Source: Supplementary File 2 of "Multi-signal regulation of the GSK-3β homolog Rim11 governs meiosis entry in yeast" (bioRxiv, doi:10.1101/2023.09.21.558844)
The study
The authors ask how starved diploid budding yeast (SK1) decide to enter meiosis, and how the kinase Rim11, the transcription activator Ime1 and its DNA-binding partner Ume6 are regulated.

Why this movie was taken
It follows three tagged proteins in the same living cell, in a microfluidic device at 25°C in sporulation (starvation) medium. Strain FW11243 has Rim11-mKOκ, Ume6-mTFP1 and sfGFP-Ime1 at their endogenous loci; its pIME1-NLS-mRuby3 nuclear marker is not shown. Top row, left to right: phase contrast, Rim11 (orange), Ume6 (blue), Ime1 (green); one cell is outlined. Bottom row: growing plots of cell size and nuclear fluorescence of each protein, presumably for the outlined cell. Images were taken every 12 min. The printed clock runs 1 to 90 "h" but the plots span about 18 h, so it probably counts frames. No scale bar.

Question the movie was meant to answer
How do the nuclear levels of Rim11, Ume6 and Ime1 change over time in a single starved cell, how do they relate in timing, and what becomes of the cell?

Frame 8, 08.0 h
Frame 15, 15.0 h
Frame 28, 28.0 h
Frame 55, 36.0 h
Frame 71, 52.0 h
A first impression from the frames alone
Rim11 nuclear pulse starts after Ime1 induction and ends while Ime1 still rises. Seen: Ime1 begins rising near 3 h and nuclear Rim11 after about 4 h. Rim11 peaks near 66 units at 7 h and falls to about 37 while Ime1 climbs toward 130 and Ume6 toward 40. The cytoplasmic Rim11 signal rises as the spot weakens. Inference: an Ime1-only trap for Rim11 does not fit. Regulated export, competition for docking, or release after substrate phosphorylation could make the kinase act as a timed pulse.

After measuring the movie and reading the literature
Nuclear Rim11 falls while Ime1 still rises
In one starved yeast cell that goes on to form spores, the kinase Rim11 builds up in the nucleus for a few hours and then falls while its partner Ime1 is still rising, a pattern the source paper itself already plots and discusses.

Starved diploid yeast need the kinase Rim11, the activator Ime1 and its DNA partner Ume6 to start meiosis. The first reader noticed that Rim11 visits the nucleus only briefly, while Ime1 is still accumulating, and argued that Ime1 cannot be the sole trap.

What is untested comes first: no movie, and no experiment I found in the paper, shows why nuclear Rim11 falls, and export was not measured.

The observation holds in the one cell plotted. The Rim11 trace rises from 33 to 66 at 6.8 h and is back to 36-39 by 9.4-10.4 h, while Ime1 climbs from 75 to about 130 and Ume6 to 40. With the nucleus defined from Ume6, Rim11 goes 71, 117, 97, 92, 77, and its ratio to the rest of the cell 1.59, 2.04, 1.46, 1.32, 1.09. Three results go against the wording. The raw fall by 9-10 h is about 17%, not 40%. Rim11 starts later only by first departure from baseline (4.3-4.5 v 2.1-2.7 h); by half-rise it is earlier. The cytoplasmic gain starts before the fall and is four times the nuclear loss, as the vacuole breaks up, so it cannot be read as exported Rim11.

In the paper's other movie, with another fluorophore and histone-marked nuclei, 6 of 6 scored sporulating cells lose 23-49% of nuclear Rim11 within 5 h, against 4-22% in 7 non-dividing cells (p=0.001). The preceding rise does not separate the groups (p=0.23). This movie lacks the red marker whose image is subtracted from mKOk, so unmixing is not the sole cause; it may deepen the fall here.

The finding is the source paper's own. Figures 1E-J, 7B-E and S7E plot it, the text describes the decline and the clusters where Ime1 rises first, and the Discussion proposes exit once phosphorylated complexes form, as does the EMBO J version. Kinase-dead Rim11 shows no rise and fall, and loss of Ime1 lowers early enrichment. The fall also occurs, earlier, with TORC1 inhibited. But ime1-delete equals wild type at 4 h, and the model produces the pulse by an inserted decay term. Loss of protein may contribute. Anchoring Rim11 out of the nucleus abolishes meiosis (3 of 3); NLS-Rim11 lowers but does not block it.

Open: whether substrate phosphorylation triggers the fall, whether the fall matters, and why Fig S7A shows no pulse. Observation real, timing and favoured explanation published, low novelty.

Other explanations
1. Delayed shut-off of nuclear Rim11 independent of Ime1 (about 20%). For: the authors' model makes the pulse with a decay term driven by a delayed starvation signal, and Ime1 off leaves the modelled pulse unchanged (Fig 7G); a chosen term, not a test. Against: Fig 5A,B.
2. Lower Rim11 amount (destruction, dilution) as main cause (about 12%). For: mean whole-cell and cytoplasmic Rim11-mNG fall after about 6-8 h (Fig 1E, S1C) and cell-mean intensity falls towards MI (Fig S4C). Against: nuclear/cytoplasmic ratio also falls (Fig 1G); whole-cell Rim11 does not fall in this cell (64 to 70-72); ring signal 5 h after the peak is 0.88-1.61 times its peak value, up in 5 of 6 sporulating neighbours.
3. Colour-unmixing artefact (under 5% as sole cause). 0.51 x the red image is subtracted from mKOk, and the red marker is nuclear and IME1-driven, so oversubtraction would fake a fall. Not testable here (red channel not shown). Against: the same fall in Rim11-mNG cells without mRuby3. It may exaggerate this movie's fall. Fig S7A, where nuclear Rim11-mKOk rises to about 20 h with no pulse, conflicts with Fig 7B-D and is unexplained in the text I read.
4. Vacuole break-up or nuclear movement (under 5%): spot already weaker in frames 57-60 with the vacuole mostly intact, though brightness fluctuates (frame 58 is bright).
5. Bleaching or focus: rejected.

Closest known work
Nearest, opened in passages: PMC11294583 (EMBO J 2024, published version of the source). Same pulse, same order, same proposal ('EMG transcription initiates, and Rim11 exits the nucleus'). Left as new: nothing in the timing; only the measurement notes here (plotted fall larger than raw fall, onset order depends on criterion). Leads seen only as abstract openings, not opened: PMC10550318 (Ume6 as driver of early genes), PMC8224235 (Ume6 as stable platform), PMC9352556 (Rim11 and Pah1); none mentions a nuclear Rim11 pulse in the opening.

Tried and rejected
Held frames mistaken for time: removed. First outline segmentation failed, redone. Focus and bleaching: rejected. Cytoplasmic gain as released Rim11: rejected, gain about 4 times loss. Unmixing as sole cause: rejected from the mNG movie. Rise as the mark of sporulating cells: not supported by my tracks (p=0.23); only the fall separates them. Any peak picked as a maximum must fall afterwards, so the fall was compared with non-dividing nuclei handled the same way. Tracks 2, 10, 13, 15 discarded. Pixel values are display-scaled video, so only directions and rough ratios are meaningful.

######

> **WHAT THIS TASK INVOLVES**
Repeat exactly the lines that run from the opening of the listing through the line holding "How do the nuclear". Leave out everything else.

> **ANSWER BOX**
Source: Supplementary File 2 of "Multi-signal regulation of the GSK-3β homolog Rim11 governs meiosis entry in yeast" (bioRxiv, doi:10.1101/2023.09.21.558844)
The study
The authors ask how starved diploid budding yeast (SK1) decide to enter meiosis, and how the kinase Rim11, the transcription activator Ime1 and its DNA-binding partner Ume6 are regulated.

Why this movie was taken
It follows three tagged proteins in the same living cell, in a microfluidic device at 25°C in sporulation (starvation) medium. Strain FW11243 has Rim11-mKOκ, Ume6-mTFP1 and sfGFP-Ime1 at their endogenous loci; its pIME1-NLS-mRuby3 nuclear marker is not shown. Top row, left to right: phase contrast, Rim11 (orange), Ume6 (blue), Ime1 (green); one cell is outlined. Bottom row: growing plots of cell size and nuclear fluorescence of each protein, presumably for the outlined cell. Images were taken every 12 min. The printed clock runs 1 to 90 "h" but the plots span about 18 h, so it probably counts frames. No scale bar.

Question the movie was meant to answer
How do the nuclear levels of Rim11, Ume6 and Ime1 change over time in a single starved cell, how do they relate in timing, and what becomes of the cell?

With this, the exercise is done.